“In this close correlation environment, I want 4% — no higher than 4.5%.”
“You all have backtest data. It’s possible that you have some gaps where we could predict on something that doesn’t exist in the backtest but is former live data. It would be an out of sample validation. I don’t know how it would work in practice, but as long as it’s not in the backtest data, it is held out data and we could get some results on it. The problem is that those eras you’re looking at, in terms of average sample validation, are not like the current regime. If you fit to that, you’re going to get very bad results.”
“The tendency to want to overfit to data; it’s really easy to fall into that trap. The way [the tournament] is now, we’re so blind to everything that there is an element of luck. But with time, you do find some experience with the data like I found a range of correlation scores that works. If I had the opportunity to test my model [against the Validation 2 set], I don’t think I would change anything. I don’t think it would benefit me and I’m not sure how it would benefit anyone else.”

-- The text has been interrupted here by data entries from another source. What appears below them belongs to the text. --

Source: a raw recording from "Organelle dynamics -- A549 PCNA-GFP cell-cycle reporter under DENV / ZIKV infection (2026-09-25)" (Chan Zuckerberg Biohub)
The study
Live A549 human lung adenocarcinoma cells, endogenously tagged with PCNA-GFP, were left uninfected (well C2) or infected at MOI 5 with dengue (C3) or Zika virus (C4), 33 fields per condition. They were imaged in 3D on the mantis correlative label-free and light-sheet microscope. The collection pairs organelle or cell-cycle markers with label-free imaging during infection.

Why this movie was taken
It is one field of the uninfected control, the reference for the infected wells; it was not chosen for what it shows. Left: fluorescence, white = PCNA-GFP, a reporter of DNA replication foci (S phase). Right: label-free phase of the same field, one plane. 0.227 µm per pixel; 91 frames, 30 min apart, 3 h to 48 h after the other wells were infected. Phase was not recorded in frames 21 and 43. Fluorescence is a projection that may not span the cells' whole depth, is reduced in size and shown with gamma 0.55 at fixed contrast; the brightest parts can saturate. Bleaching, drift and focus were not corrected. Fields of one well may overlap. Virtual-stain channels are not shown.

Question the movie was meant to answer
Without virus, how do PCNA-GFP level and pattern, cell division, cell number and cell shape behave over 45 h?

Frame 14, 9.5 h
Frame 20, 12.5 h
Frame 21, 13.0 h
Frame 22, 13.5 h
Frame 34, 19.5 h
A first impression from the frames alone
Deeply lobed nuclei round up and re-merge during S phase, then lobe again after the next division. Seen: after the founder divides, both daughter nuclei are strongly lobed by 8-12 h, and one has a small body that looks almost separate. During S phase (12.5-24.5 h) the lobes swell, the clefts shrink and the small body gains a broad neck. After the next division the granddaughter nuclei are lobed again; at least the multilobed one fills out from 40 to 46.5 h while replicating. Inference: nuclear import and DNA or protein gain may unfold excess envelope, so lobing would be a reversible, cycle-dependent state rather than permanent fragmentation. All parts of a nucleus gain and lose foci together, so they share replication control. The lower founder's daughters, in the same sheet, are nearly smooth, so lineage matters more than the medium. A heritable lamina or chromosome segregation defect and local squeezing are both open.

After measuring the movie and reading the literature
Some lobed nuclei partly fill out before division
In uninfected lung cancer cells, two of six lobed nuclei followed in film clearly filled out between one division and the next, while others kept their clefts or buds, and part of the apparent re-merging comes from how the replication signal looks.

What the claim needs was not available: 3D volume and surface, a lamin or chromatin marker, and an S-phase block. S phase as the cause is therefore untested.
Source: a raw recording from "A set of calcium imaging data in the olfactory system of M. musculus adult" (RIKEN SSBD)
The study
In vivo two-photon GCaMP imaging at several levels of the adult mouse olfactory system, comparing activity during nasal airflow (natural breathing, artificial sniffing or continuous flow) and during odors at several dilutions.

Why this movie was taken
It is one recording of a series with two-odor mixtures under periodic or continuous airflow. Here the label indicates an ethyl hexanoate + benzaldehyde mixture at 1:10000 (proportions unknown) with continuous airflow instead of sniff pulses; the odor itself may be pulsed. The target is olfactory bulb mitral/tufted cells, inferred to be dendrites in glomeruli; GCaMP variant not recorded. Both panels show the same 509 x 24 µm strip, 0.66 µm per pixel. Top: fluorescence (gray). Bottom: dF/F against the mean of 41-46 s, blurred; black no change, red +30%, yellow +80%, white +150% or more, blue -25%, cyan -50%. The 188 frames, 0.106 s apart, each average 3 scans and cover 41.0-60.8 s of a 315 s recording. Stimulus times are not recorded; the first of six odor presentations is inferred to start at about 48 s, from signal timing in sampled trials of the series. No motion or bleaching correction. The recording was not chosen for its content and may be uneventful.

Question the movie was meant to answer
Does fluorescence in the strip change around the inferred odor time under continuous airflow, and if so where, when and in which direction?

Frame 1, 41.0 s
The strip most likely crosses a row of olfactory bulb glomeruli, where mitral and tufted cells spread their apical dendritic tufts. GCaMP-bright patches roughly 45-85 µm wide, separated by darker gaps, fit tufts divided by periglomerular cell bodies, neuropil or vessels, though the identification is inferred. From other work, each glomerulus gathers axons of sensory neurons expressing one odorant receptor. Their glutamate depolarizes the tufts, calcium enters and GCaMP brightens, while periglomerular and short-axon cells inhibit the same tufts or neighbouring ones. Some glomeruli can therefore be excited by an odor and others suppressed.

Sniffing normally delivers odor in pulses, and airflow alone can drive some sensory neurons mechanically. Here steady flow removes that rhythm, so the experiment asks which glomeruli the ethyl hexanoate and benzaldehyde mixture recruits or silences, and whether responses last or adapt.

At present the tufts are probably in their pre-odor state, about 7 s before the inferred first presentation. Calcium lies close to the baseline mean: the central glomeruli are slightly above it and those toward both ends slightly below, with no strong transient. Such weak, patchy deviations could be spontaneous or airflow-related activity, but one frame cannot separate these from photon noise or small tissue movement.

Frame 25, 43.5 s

“Do we continue to hide that from you guys? Or do we give it out? I think it’s worth investigating.” — Slyfox
“In the first week or two, people were changing their models to get away from these tree-based approaches, but lately it’s been converging on integration-test type models because MMC is encouraging that. I think there’s going to be a short term where it is more correct to go to these safer models, where everybody is doing good and MMC will discourage bad models. Once everyone converges on the easy approach, it will open up and start being more profitable to diverge from that and come up with more creative ideas.”
“If you have two models that are close in performance but one has significantly lower feature exposure, you might want to consider using that one.”
“I kind of overlooked it at first but I think it’s a prerequisite for real MMC — the ability to experiment with different models without having to stake on them yet, but still getting MMC scores and seeing how correlated they are with the meta-model, is going to work in conjunction with MMC to create a better environment for iteration. That’s a big part of why it’s prioritized right now.”